DATASET EXTRACT:
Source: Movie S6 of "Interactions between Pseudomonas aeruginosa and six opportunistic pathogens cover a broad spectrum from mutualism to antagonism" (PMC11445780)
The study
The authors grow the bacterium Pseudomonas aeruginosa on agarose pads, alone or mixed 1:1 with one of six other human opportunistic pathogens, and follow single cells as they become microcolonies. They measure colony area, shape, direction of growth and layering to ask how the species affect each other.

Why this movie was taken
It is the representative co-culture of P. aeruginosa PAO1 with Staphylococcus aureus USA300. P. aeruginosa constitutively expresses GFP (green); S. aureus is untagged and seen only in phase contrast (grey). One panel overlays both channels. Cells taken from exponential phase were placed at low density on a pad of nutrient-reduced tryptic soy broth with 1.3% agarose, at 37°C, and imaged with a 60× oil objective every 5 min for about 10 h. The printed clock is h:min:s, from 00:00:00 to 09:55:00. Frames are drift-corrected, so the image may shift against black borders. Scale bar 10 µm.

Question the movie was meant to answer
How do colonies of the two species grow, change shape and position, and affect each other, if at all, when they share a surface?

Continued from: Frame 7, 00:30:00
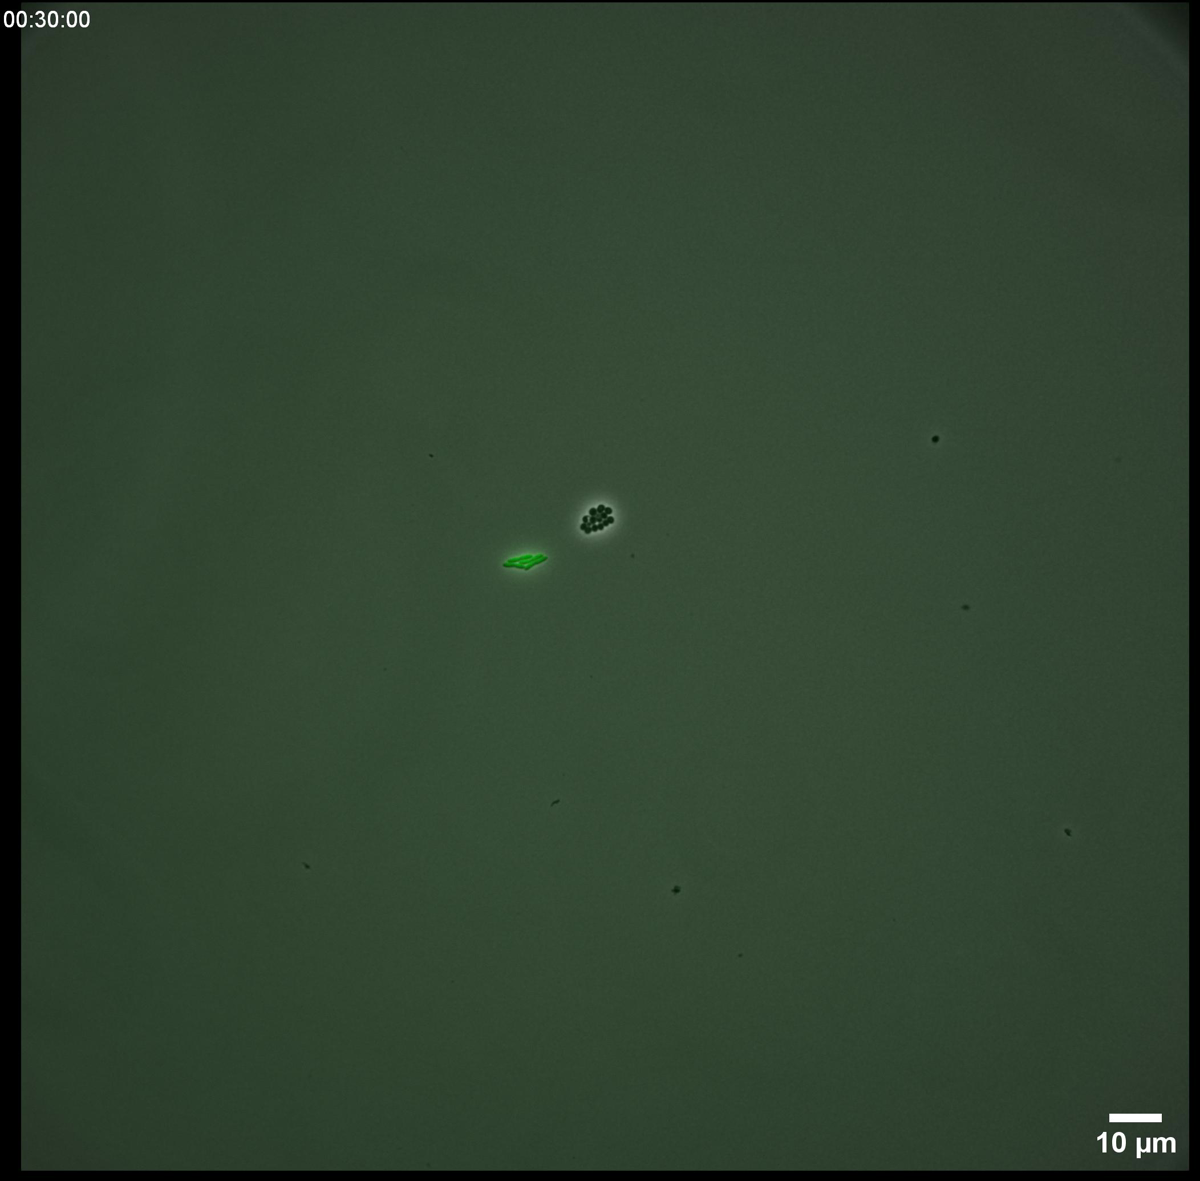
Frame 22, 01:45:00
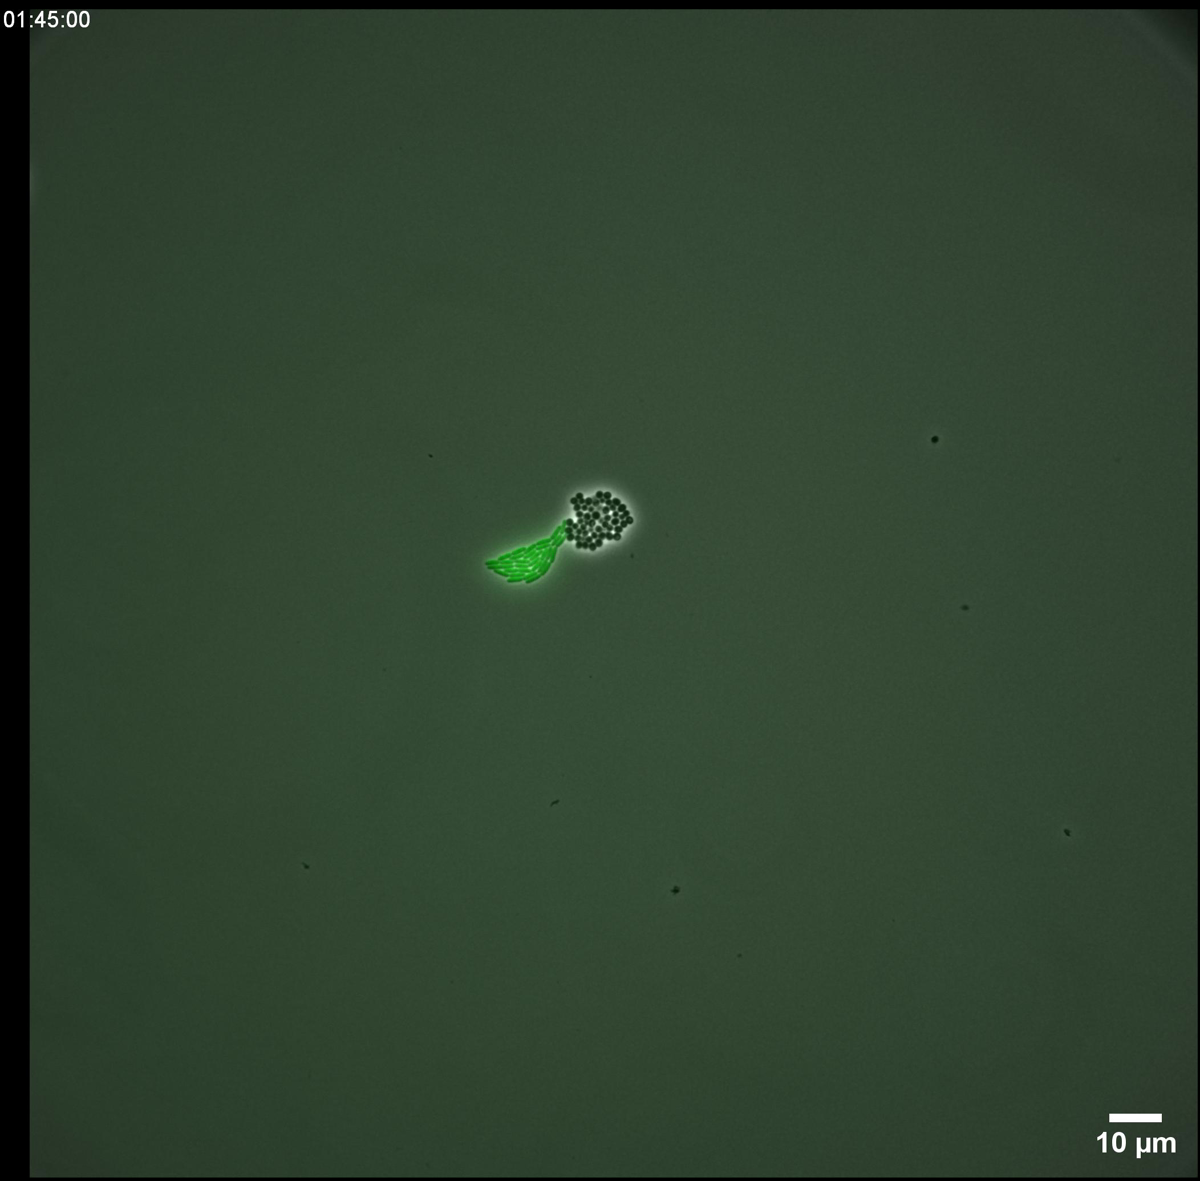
Both species have grown well since 30 minutes and have just met, mostly because P. aeruginosa extended towards its neighbour. Its raft covers roughly five times its earlier area, and the rods lie in aligned files as they elongate, divide and slide. The end facing S. aureus begins to bend towards the cocci at about an hour and then narrows into a neck a few rods wide; the gap shrinks slowly to about 6 µm by 01:20, closes over the next 20 minutes and is gone by 01:40. That end advanced about 7–8 µm, against 3–4 µm for the far end, while the main raft stayed in place.

The raft's area doubles about every half hour, so growth channelled along aligned files could supply most of this reach, and chance buckling could aim it. In other work, though, P. aeruginosa senses S. aureus secretions and biases pilus-driven twitching towards them, typically after single cells leave the raft (PMC6910820). No rod leaves the raft here; a directed response remains possible, but one colony cannot decide.

S. aureus has gone from about a dozen to roughly 55–60 cocci, about two doublings, in an open, rounded cluster about 12 µm across whose centre has not moved. The cocci at the contact point look intact, so neither diffusible factors nor first touch has visibly stopped growth or caused lysis.

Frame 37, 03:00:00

ASSIGNMENT:
Verbatim copy with pictures excluded: write out the records above in full.

TASK RESULT:
Source: Movie S6 of "Interactions between Pseudomonas aeruginosa and six opportunistic pathogens cover a broad spectrum from mutualism to antagonism" (PMC11445780)
The study
The authors grow the bacterium Pseudomonas aeruginosa on agarose pads, alone or mixed 1:1 with one of six other human opportunistic pathogens, and follow single cells as they become microcolonies. They measure colony area, shape, direction of growth and layering to ask how the species affect each other.

Why this movie was taken
It is the representative co-culture of P. aeruginosa PAO1 with Staphylococcus aureus USA300. P. aeruginosa constitutively expresses GFP (green); S. aureus is untagged and seen only in phase contrast (grey). One panel overlays both channels. Cells taken from exponential phase were placed at low density on a pad of nutrient-reduced tryptic soy broth with 1.3% agarose, at 37°C, and imaged with a 60× oil objective every 5 min for about 10 h. The printed clock is h:min:s, from 00:00:00 to 09:55:00. Frames are drift-corrected, so the image may shift against black borders. Scale bar 10 µm.

Question the movie was meant to answer
How do colonies of the two species grow, change shape and position, and affect each other, if at all, when they share a surface?

Continued from: Frame 7, 00:30:00
Frame 22, 01:45:00
Both species have grown well since 30 minutes and have just met, mostly because P. aeruginosa extended towards its neighbour. Its raft covers roughly five times its earlier area, and the rods lie in aligned files as they elongate, divide and slide. The end facing S. aureus begins to bend towards the cocci at about an hour and then narrows into a neck a few rods wide; the gap shrinks slowly to about 6 µm by 01:20, closes over the next 20 minutes and is gone by 01:40. That end advanced about 7–8 µm, against 3–4 µm for the far end, while the main raft stayed in place.

The raft's area doubles about every half hour, so growth channelled along aligned files could supply most of this reach, and chance buckling could aim it. In other work, though, P. aeruginosa senses S. aureus secretions and biases pilus-driven twitching towards them, typically after single cells leave the raft (PMC6910820). No rod leaves the raft here; a directed response remains possible, but one colony cannot decide.

S. aureus has gone from about a dozen to roughly 55–60 cocci, about two doublings, in an open, rounded cluster about 12 µm across whose centre has not moved. The cocci at the contact point look intact, so neither diffusible factors nor first touch has visibly stopped growth or caused lysis.

Frame 37, 03:00:00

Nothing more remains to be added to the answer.